The Morning Star encountered the bumble bee about two miles north of Angel Island, near the Richmond-San Rafael Bridge.
Native pollinator specialist Robbin Thorp, emeritus professor of entomology at UC Davis, later identified it from the photo below as a female Bombus vosnesenskii.
Nobody was catching any halibut or stripers at the time, so some of the anglers caught an image of the yellow-faced bumble bee.
"I thought it was remarkable to see a bee flying around in the middle of nowhere," said Hough.

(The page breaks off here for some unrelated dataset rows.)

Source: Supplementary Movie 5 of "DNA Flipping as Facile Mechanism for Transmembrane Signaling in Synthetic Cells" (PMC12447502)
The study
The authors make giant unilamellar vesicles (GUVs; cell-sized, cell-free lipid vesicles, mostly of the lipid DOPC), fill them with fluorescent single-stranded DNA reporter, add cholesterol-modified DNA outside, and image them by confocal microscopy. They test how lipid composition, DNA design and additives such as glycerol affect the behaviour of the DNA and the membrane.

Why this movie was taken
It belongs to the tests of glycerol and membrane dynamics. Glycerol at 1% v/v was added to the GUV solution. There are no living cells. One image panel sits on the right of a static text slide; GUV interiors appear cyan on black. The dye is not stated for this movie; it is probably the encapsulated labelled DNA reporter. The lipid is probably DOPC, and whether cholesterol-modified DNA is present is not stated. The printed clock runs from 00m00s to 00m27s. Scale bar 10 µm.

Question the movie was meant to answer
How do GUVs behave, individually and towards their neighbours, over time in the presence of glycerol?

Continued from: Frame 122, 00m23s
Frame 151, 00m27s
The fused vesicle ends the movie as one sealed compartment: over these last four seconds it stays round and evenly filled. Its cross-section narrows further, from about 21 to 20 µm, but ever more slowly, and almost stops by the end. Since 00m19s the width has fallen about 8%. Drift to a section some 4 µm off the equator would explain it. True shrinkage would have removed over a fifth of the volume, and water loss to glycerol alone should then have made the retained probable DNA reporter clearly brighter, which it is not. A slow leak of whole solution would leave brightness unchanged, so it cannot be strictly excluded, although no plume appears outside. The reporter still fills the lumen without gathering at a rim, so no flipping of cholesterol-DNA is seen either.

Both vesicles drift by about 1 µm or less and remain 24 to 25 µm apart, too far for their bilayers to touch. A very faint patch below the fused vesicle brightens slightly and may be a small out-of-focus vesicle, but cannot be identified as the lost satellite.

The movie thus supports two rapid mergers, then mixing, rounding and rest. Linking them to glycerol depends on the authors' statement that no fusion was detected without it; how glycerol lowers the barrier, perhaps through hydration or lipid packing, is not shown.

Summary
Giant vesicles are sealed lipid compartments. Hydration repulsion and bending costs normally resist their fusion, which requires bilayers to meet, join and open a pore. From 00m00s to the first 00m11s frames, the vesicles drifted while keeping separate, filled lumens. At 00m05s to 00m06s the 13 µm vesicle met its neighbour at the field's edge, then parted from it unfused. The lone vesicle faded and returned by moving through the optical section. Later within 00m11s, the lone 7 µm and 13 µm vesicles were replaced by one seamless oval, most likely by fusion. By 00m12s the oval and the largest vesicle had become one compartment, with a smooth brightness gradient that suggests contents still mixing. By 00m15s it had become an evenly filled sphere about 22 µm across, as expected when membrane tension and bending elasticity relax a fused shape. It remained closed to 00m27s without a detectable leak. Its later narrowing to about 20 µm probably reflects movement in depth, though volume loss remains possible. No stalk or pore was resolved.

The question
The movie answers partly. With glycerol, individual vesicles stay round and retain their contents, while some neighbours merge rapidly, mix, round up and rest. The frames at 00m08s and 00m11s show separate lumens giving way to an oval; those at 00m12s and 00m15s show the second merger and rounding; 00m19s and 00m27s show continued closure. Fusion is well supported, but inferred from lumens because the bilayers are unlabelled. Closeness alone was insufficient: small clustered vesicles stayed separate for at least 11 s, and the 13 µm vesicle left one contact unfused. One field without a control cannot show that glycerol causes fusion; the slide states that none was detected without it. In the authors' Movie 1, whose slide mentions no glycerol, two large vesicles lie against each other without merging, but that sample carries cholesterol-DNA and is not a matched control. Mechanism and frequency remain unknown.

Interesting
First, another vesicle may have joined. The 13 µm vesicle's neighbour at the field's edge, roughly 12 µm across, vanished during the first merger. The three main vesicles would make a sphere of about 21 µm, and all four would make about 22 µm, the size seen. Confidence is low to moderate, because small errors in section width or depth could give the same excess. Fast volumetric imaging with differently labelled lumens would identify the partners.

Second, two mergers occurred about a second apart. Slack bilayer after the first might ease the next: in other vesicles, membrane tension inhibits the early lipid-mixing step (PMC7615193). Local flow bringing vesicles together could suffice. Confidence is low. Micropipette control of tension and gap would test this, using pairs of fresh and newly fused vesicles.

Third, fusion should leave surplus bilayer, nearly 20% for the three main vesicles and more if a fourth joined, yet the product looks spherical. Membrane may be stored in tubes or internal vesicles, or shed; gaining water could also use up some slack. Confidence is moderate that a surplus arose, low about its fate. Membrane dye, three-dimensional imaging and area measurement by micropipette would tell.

"She was probaby just too lazy to fly the distance and decided to hitch a ride," quipped Thorp. "Wonder if she does a daily commute to find a better patch of flowers."
Thorp says that bumble bees are "larger, stronger fliers than honey bees and can potentially fly for several miles."
"They have occasionally been found on boats off shore, but like honey bees, they tend not to forage across wide strips of water," Thorp says.
UC Davis forensic entomologist Robert Kimsey, who does fly research on Alcatraz, has seen bumble bees on Alcatraz, too. No honey bees, but bumble bees.
As for Hough, he says he has no plans to offer bumble bee charters.